Big Thanks to Big Sky Technology (www.bigskytechnology.com) who pays for our meeting room rental every month and Tek-Systems (www.teksystems.com) who pays for our food each month! We appreciate your support!
DATE:
Tuesday - July 7th, 2009
LOCATION:
Wolf Law Building, Room #207
2450 Kittredge Loop Road
Boulder, CO 80309
6:00-7:00 PM Cappuccino
It's 2009 and all the late-1990's hype of the browser as a "rich application platform" is finally starting to materialize. All is not well, however: developing in Javascript is a chore, there are still significant differences between browsers, and creating the rich, desktop experience users are expecting is a difficult task. Enter Cappuccino: a new and exciting RIA framework that helps align the web development experience with that on the desktop and helps create fantastic user interfaces. In this talk, Johnny will explain why Cappuccino matters, what it looks like, how it works, and how to hook it up with your existing Java services.About Johnny Wey
Johnny Wey has been working with computers and software development for money since he wrote his first for-profit C++ program at 14. Since then, he has worked with sorts of frameworks and platforms to solve a myriad of problems. Currently, he works as an engineer in the telecom domain using the latest and greatest tools in the open-source Java world.

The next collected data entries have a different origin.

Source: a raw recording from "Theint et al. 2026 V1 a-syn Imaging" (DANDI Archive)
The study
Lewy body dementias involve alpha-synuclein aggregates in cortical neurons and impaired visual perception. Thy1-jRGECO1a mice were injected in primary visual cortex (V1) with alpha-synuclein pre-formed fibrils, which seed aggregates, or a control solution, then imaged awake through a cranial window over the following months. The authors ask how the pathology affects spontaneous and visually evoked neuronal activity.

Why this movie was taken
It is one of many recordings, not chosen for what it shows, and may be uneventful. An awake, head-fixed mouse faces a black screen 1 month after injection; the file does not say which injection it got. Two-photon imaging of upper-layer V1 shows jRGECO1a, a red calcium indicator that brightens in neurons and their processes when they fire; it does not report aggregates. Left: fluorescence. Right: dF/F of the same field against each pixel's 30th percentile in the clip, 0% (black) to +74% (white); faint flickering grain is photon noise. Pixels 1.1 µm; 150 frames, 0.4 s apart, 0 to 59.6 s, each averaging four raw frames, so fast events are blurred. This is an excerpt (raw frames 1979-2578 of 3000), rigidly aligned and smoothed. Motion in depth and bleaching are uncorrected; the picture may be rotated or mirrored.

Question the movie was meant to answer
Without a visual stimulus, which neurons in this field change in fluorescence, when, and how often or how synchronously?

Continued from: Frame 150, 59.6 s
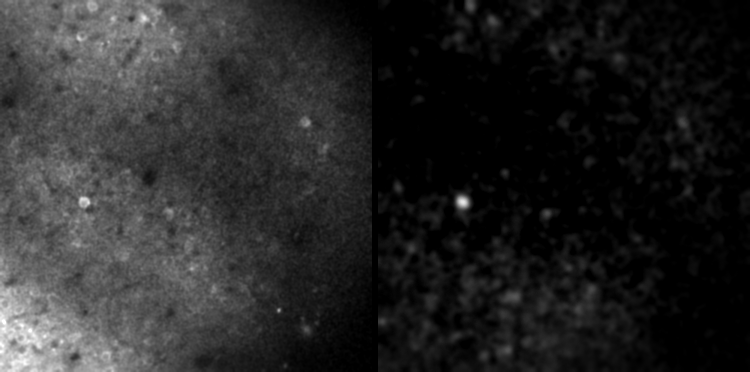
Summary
Upper-layer V1 neurons fire without a visual stimulus, driven by recurrent circuits, thalamic input and brain state. Spikes admit calcium and brighten jRGECO1a, which halves in about 110-180 ms in such mice under light anaesthesia (PMC6181368). Somatic activity stayed sparse and selective, with up to about a dozen somata bright at once while most remained near baseline.

The strongest transient was the gap cell's at 10.8 s. Recruitment from 15.6 s widened into the broadest rise of the minute at 16.8-17.6 s, still in staggered turns. About ten somata were active together at 28.0 s and again at 30.0 s. Two distant neurons were co-active at 35.6 s and 37.6-38.4 s, then switched off together by 39.2 s. After the quietest stretch (45.6-48.8 s), a rise peaked at 50.4 s and collapsed by 51.2 s. One ring-shaped soma fired strongly at the end (59.6 s).

Neuropil swung by about 20% across the whole field, sometimes within 0.4 s. The dark gap, vessel, inactive somata and a fixed bright punctum did not change with it, so these swings are probably shared activity, not depth movement, although small movements remain possible.

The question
The movie largely answers which cells change and when. Of about 120 somata that rose at least 35% above baseline, 55 had one episode above 30%, 44 had three or more and a dozen had five or more. The gap cell had eight and the upper member of the distant pair nine. Episodes lasted one to a few frames. These counts depend on the threshold, and averaging hides spike order.

Synchrony has two levels. Neuropil is coherent: one common pattern holds 83% of its regional variance, with a smaller difference between upper and lower field. Somata join it only in part: at most 11 of 98 recurring cells were active at once (17.6 s), barely above the 10 expected from time-shifted traces. Lulls such as 4.4, 23.6, 43.2, 51.2 and 55.2 s were near field-wide. Without the injection's identity, nothing can be said about alpha-synuclein.

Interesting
1. Some distant cells fire together more than chance. The pair at 35.6-38.4 s, about 140 µm apart, correlates at 0.60 over the minute, against at most 0.30 for time-shifted traces. A second pair, the cell beside the gap and one well above it, coincided at 15.6, 20.8, 28.0-28.8 and 40.8 s (0.62 against 0.33). In all, 39 pairs exceeded 0.4, against at most 11 after shifting. They may belong to small ensembles or share arousal-related input. Confidence is moderate, because one minute holds few events; the full recording with pupil and running tracking would test it.

2. The neuropil outside active cells tracks how many somata are active (correlation 0.65, no clear lag at 0.4 s). Fewer than one is active at its lowest and about seven at its highest. In V1 neuropil is known to be far more coherent than cell pairs, as if neurons filter out much of a common input (PMC5519560). I am fairly confident of the coupling, less so of its source. Axon imaging with arousal tracking would separate thalamic, long-range and local inputs.

3. A tiny bright punctum near the dim margin persists throughout, with no transient and no dimming when neuropil falls. It may be lipofuscin or sensor accumulated in lysosomes, as reported for jRGECO1a (PMC4846379, PMC6181368). I am sure it persists but unsure what it is. Spectral imaging and post-mortem LAMP1 staining could test this; the sensor does not identify it as an aggregate.

7:00-7:30 PM: Pizza and Sodas compliments of Tek-Systems
7:30-9:00 PM: Android Platform Development
Despite the juggernaut that is the iPhone, the Android platform is making a splash in the mobile space. I'll give context around how we got here, what the phone is built on, how it's like Java development and how it's different. I'll go over the tooling, some high level concepts around development, deployment and publishing your application to the world.
About Demian Neidetcher
Demian Neidetcher has been writing software primarily with Java in the telecom domain for over 10 years. He's currently an architect and scrum master for a small team doing VoIP but still manages to write code 95% of the time. He's been a fan of open source ever since hacking with Python on a 486 running SlackWare.